The US Department of Health and Human Services (HHS) was confirmed to be among the agencies affected, though its own systems and networks were not compromised. Instead, attackers gained access to HHS data by exploiting the vulnerability in the MOVEit Transfer software that was operated by third-party vendors. A source indicated that tens of thousands of records held by HHS could have been exposed as a result of this breach. CISA executive assistant director Eric Goldstein and CISA director Jen Easterly both commented on the federal agency intrusions, with Easterly noting there was minimal impact from those specific attacks.

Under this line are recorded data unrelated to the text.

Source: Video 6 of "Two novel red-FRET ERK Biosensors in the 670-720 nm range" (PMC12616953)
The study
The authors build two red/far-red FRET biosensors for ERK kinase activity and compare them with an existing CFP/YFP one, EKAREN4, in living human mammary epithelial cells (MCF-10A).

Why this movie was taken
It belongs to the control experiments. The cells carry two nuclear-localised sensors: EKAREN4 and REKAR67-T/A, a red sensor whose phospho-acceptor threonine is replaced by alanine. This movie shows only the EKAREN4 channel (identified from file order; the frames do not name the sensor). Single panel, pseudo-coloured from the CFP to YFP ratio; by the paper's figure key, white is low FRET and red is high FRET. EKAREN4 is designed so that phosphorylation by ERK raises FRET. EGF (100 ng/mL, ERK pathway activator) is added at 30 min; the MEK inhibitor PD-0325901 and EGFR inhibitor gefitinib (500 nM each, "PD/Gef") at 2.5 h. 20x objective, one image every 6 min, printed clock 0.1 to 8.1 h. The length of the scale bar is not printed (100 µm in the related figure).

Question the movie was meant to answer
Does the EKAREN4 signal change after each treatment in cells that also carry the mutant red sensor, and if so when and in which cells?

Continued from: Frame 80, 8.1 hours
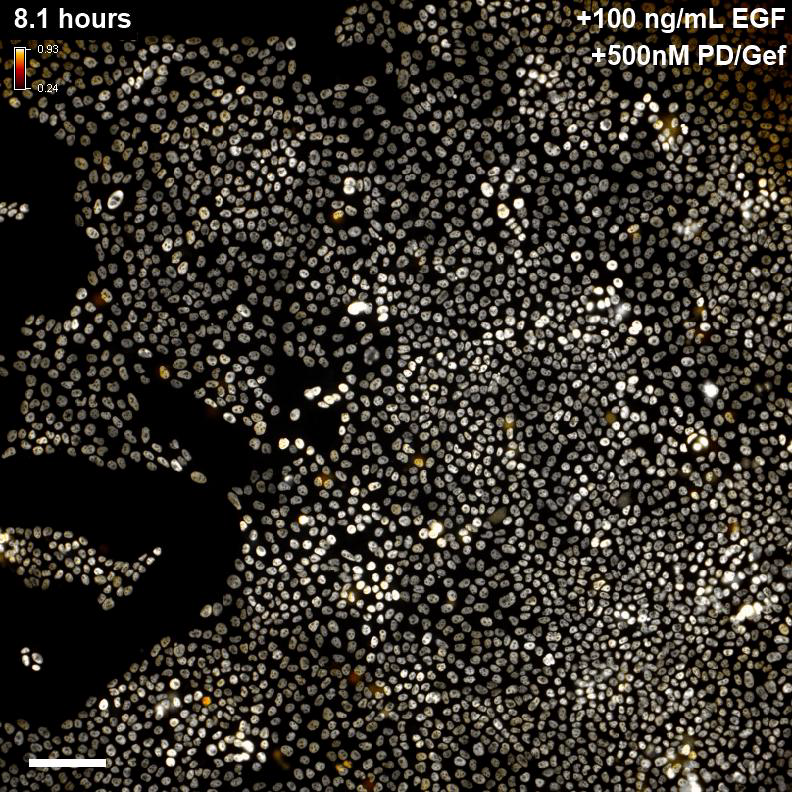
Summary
In MCF-10A cells, EGF drives EGFR, Ras, Raf, MEK and then ERK. Nuclear ERK phosphorylates EKAREN4 and raises FRET, and phosphatases reverse this. Before EGF, most nuclei sat at low FRET, with scattered active cells and one small outward ERK wave. Nearly all switched on between 0.6 and 0.8 h, fast enough for a relay of existing proteins. Activity declined at once after the peak, fastest at 1.1 to 1.3 h, without inhibitor, probably through receptor internalisation, feedback and phosphatases. It settled near 1.5 h at an intermediate average, under which single cells pulsed out of step. At 3.1 h, when the PD/Gef label was shown, all nuclei fell together about halfway to baseline, and over 90% were there by 3.3 h, so plateau and pulses needed continuing pathway input. Interphase nuclei then stayed low to 8.1 h without collective rebound. Cells divided before EGF and throughout the block, with raised FRET in mitotic discs and briefly in some daughters. Gap margins barely moved.

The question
Yes: EKAREN4 responds to both treatments. The median CFP/YFP ratio falls from at least 0.92 to 0.68 by 0.8 h, within about two intervals of EGF, in nearly all cells; a few clustered cells and rounded bodies stay low. It returns to 0.85 by 2.2 h, then to baseline at 3.1 to 3.3 h in nearly all interphase nuclei, slightly later in the gap strip. The 0.6 to 0.8, 2.2 and 2.9 to 3.3 h frames show this, and 8.1 h shows it lasts. The fall matches the on-screen label, not 2.5 h from movie start. The display bottoms out near baseline, so small residual activity could be hidden. About 60% of EKAREN4 nuclei visibly carry REKAR67-T/A, and they respond like the rest. In the companion movie of the same field, the mutant sensor shows no FRET rise with EGF, only a slight shift the other way, as the control requires.

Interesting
First, mitotic discs and some daughter pairs show raised FRET despite PD/Gef (3.6 to 8.1 h). The discs end in resolved daughter pairs, so the link to division is firm. The mutant red sensor does not rise in the same cells, which favours phosphorylation. CDK1 could act in the disc, where FRET drops as the halves part, but the second rise in some daughters is unexplained. Test with a non-phosphorylatable EKAREN4, a chromatin marker and timed CDK1 inhibition.

Second, the plateau under constant EGF hides asynchronous pulses: about 17% of tracked nuclei re-rise between 1.4 and 2.9 h, some from baseline to near peak, and this stops under PD/Gef. I am confident of the pulses; feedback as their source is a guess. Test with longer EGF exposure, and by blocking RAF feedback or DUSP synthesis.

Third, some nuclei, including the lone gap cell, read high before EGF but near baseline under PD/Gef, and around one bright cluster this activity moved outward. Dying MCF-10A cells can launch such EGFR-dependent waves [PMC11308913], but the source here is unproven. I am moderately sure the activity is MEK- or EGFR-dependent. Test with a death marker, each inhibitor alone and ligand-shedding blockers.

Prior to these government disclosures, the Cl0p gang had set a ransom deadline. They threatened to release the names of their victims and publish stolen data if a ransom demand was not met by June 14th. Following this deadline, the gang began to publicly claim victims on its dark web leak site. On June 29th, the gang posted the names of two major multinational law firms: Kirkland & Ellis LLP, a client services firm based in New York City, and K&L Gates LLP, a corporate law firm headquartered in Pittsburgh, Pennsylvania. Neither firm publicly confirmed the hack at that time.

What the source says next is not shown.